### EXERCISE REQUIREMENTS
With respect to the word "They", report how many lines of the following listing include it. Give nothing but the number.

### DATASET RECORDS

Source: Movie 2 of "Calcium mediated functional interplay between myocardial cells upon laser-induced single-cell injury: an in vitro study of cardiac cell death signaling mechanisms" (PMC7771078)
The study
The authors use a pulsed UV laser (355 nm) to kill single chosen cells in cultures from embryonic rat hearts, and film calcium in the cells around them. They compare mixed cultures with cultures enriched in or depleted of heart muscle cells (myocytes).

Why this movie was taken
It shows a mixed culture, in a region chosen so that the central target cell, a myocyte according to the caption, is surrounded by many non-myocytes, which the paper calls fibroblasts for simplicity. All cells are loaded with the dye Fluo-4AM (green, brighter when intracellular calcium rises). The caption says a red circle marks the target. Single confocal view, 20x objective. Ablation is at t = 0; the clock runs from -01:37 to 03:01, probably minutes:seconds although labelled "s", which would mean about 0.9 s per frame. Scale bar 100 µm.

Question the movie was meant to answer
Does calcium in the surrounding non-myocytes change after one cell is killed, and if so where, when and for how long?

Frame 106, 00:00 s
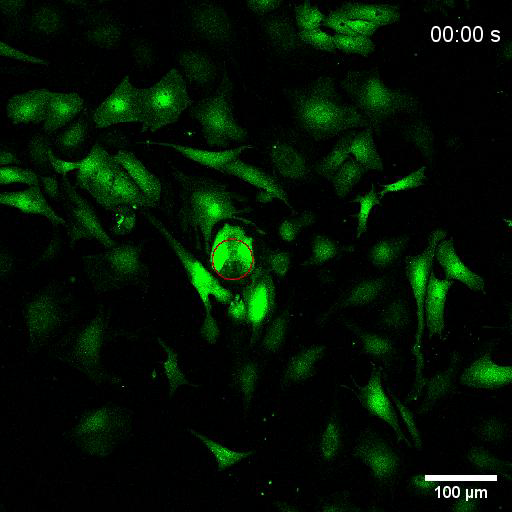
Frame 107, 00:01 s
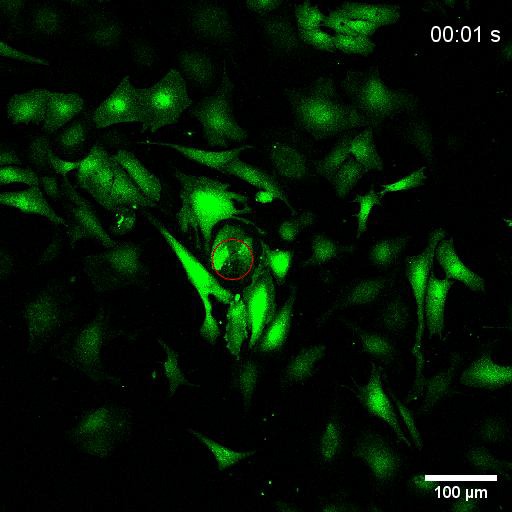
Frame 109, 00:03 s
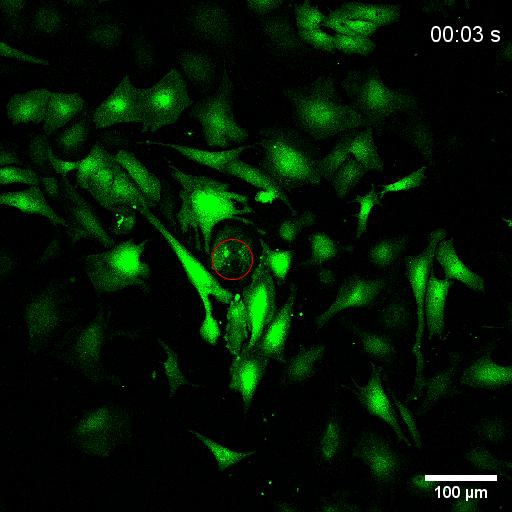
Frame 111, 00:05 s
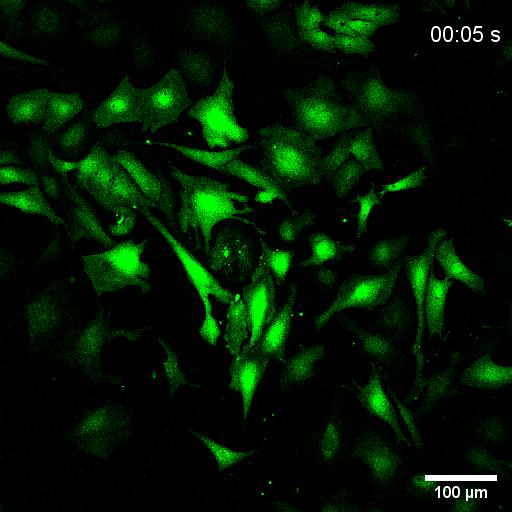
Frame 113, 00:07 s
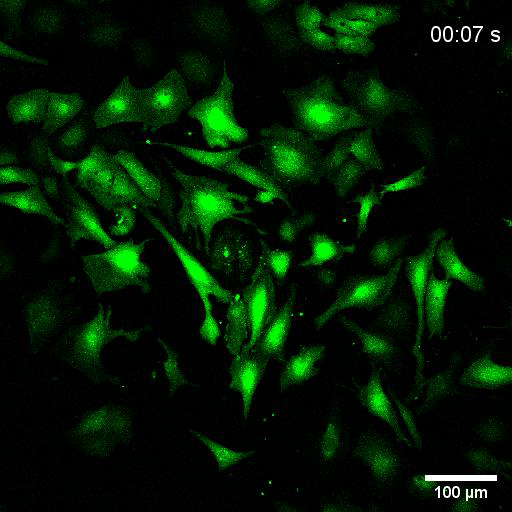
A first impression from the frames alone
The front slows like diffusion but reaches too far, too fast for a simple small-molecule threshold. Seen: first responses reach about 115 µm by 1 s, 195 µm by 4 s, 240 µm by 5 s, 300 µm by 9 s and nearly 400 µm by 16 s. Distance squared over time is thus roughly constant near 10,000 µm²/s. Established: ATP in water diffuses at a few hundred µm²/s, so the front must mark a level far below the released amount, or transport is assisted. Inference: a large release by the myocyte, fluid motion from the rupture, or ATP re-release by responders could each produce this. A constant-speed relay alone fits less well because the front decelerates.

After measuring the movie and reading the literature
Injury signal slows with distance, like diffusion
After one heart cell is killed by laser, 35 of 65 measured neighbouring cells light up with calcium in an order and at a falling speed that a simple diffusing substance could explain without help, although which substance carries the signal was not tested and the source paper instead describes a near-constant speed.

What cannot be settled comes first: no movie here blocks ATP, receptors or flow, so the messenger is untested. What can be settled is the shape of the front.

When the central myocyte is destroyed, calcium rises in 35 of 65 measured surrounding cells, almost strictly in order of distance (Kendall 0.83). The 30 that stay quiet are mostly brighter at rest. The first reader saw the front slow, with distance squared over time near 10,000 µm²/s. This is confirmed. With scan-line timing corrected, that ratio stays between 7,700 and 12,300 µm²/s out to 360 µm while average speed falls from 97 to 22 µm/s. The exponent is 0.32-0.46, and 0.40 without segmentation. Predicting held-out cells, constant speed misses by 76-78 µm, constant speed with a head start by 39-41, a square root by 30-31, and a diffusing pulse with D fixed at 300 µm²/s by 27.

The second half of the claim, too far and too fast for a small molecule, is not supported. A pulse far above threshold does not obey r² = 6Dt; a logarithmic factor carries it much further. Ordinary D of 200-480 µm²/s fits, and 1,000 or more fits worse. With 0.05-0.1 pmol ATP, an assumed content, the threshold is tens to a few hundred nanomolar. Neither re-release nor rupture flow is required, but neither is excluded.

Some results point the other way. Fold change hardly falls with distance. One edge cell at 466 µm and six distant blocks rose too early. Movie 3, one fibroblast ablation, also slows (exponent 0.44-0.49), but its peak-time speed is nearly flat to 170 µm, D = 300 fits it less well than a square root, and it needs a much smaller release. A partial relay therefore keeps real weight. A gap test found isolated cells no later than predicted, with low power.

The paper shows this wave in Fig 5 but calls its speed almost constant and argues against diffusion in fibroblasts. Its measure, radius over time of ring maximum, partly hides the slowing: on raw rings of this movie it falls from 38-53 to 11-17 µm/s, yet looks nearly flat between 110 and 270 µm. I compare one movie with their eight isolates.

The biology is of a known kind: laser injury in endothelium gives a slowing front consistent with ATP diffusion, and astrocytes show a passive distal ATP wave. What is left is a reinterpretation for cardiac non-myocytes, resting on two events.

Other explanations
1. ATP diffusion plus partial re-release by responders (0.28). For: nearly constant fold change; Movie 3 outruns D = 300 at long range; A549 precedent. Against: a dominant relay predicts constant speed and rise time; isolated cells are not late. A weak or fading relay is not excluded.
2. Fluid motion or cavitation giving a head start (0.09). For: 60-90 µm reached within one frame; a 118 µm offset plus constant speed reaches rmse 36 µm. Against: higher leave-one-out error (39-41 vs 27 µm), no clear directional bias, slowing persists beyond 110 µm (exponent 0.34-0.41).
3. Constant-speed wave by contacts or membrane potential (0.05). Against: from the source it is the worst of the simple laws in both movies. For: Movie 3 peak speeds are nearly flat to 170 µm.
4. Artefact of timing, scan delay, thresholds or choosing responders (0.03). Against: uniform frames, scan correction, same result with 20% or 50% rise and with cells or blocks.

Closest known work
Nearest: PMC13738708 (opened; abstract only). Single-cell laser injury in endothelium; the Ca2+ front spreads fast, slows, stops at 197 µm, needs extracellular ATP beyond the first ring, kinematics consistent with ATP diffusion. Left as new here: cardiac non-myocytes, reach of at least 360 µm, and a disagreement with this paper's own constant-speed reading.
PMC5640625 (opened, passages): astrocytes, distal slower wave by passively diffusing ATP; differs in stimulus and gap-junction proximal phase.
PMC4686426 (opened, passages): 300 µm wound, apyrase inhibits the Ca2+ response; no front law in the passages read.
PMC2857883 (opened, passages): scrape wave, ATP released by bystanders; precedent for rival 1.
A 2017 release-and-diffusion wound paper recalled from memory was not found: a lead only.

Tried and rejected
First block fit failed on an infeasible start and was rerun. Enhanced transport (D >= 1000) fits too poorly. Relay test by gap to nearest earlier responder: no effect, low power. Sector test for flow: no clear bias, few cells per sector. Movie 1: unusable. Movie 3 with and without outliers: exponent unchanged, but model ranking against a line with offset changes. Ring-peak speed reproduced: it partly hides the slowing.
---
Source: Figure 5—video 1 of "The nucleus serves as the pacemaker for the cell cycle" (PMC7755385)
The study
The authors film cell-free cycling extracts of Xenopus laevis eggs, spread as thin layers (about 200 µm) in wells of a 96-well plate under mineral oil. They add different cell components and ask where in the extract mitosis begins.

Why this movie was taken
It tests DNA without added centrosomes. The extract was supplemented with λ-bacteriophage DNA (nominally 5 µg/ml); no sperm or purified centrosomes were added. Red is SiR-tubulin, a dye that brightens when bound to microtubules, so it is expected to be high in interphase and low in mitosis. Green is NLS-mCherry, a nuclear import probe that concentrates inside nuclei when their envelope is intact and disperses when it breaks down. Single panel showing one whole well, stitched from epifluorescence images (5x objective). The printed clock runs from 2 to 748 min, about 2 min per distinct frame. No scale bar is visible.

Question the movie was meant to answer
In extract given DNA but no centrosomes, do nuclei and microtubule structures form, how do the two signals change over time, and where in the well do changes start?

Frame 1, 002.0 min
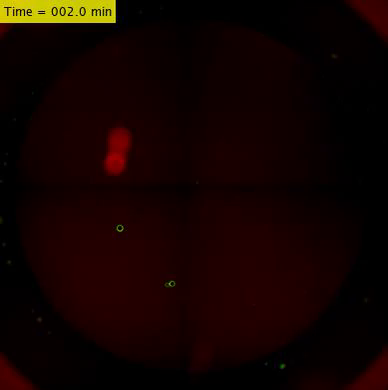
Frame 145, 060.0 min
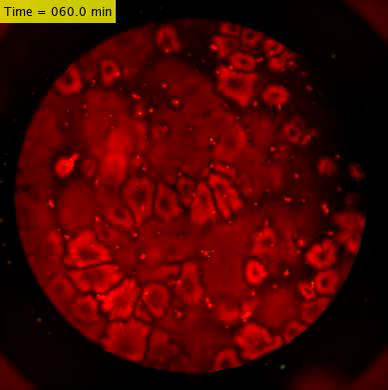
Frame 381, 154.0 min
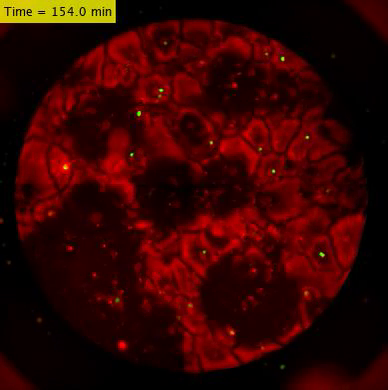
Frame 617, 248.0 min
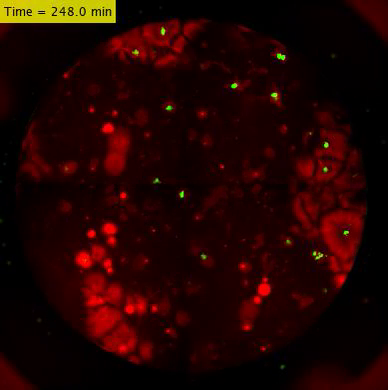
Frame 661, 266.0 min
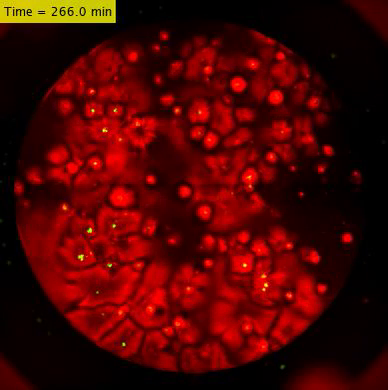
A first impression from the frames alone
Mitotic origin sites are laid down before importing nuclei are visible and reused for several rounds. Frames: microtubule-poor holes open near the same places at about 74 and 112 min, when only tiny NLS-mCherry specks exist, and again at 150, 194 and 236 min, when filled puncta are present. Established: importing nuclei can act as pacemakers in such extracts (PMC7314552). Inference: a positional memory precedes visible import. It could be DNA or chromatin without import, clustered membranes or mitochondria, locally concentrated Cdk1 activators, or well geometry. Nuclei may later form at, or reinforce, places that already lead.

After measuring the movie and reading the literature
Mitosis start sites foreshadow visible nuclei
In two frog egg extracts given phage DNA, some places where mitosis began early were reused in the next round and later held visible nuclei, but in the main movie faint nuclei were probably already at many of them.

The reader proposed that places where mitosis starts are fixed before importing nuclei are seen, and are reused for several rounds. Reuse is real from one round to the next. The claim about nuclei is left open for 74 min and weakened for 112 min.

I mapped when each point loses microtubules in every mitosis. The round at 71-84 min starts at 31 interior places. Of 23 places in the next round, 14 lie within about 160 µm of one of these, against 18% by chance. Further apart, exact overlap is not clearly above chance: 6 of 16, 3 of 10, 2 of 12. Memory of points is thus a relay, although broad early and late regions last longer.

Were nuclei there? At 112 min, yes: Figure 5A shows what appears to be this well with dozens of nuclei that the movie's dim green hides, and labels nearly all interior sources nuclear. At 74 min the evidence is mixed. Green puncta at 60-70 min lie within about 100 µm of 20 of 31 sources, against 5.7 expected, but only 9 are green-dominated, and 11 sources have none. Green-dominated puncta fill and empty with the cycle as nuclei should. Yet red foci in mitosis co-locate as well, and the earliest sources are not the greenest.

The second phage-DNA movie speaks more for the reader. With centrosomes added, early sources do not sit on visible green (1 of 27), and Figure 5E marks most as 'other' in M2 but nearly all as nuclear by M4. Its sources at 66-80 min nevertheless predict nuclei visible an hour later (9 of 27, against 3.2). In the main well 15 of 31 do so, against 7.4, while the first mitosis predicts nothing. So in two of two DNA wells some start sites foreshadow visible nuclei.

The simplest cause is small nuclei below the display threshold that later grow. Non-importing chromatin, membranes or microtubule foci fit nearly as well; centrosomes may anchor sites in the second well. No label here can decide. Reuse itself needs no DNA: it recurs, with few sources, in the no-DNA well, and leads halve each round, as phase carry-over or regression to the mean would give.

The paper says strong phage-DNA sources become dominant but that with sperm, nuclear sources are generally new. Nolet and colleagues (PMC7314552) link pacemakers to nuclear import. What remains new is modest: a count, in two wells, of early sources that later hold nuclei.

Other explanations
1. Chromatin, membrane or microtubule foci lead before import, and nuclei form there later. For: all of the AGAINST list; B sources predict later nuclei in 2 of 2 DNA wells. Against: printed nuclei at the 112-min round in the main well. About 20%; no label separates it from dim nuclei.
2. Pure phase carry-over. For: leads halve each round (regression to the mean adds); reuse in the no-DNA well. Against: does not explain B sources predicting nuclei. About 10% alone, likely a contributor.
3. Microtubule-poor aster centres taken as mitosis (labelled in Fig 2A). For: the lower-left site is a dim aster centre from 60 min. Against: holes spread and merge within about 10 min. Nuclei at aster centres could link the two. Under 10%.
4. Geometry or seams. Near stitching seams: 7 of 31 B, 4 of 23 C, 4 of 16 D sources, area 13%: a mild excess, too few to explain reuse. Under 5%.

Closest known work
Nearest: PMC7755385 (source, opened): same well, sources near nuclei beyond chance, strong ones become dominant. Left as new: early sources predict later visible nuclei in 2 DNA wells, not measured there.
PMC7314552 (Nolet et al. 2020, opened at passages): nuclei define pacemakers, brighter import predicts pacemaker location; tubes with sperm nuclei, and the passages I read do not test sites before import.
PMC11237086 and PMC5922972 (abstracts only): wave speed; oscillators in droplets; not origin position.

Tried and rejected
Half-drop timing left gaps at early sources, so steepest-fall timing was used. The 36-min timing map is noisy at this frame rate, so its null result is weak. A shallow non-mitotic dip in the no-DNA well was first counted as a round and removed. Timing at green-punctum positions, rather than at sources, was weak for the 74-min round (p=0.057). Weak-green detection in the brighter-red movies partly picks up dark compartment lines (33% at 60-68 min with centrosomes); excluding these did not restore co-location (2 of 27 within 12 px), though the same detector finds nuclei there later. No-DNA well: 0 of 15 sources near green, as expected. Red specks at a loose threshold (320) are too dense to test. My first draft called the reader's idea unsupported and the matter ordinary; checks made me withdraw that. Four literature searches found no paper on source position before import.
==
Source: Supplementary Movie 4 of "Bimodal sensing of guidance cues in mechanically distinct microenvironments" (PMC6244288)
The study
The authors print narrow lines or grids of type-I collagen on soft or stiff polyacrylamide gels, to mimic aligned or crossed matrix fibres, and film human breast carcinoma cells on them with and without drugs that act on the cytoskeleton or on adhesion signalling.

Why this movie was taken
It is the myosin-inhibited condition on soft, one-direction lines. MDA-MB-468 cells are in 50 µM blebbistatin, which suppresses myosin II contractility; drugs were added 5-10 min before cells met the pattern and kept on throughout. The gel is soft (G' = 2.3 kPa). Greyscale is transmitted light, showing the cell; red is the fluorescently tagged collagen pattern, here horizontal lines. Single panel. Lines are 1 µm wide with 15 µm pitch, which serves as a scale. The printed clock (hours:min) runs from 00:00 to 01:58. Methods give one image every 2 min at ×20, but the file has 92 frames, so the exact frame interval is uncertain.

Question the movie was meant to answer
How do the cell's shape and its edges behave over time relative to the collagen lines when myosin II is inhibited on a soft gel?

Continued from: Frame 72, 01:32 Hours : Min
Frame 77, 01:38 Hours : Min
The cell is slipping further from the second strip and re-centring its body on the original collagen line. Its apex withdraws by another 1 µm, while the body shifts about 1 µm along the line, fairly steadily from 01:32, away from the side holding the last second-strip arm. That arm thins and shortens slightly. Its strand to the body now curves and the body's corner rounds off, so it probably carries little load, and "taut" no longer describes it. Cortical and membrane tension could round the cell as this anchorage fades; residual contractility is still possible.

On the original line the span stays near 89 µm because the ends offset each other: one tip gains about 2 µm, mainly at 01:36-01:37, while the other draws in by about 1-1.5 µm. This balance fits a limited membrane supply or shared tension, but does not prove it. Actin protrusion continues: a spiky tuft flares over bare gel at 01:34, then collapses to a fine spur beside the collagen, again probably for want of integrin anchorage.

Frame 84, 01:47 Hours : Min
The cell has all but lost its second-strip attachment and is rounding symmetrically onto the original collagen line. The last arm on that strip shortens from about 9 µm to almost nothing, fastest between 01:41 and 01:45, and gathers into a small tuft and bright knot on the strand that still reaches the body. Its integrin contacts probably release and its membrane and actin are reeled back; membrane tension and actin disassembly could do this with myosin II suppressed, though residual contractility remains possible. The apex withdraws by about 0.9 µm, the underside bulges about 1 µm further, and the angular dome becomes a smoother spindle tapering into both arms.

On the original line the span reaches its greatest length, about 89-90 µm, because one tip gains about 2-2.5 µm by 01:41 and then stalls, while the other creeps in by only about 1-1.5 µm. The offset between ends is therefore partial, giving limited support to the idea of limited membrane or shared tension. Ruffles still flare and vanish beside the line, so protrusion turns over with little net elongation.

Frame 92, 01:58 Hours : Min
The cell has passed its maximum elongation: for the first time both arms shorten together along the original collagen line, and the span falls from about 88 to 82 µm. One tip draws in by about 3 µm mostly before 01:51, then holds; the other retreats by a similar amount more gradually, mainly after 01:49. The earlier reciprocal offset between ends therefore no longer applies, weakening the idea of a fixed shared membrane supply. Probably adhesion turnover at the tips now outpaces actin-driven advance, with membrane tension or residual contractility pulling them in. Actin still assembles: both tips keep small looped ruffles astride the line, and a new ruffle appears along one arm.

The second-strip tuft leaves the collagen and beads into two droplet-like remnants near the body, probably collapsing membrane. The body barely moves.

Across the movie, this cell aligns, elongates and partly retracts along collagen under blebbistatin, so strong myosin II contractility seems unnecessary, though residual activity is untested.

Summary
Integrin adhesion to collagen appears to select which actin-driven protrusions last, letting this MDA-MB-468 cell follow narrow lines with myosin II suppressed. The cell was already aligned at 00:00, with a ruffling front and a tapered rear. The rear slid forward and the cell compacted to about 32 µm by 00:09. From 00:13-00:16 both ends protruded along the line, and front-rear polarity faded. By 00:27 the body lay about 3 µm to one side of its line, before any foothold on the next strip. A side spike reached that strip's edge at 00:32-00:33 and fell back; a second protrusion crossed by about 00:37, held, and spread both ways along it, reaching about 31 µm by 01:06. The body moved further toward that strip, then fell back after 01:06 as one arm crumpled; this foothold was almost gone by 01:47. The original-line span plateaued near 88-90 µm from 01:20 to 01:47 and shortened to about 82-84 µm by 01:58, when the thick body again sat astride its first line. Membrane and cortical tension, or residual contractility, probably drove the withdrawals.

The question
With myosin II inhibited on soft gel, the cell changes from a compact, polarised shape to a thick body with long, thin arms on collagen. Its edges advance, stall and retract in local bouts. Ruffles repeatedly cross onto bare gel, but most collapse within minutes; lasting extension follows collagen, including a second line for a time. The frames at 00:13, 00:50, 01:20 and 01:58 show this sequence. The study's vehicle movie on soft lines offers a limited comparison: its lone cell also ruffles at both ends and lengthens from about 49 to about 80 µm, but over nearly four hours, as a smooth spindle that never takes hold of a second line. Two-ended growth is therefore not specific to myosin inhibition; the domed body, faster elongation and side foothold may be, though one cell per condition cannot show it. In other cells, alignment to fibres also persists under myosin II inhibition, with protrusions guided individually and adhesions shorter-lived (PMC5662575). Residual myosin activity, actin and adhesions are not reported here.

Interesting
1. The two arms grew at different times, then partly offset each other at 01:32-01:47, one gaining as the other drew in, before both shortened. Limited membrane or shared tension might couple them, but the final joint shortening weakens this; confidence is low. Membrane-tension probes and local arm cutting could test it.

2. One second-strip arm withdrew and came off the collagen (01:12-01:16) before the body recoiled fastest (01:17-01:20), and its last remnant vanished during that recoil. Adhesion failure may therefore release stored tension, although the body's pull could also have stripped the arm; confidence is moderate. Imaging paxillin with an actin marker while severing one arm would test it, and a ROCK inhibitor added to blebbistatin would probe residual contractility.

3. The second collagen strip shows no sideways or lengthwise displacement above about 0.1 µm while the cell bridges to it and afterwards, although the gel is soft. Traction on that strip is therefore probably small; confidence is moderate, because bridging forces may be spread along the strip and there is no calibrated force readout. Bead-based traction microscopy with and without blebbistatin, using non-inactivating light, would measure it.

### REPLY TO THE TASK
2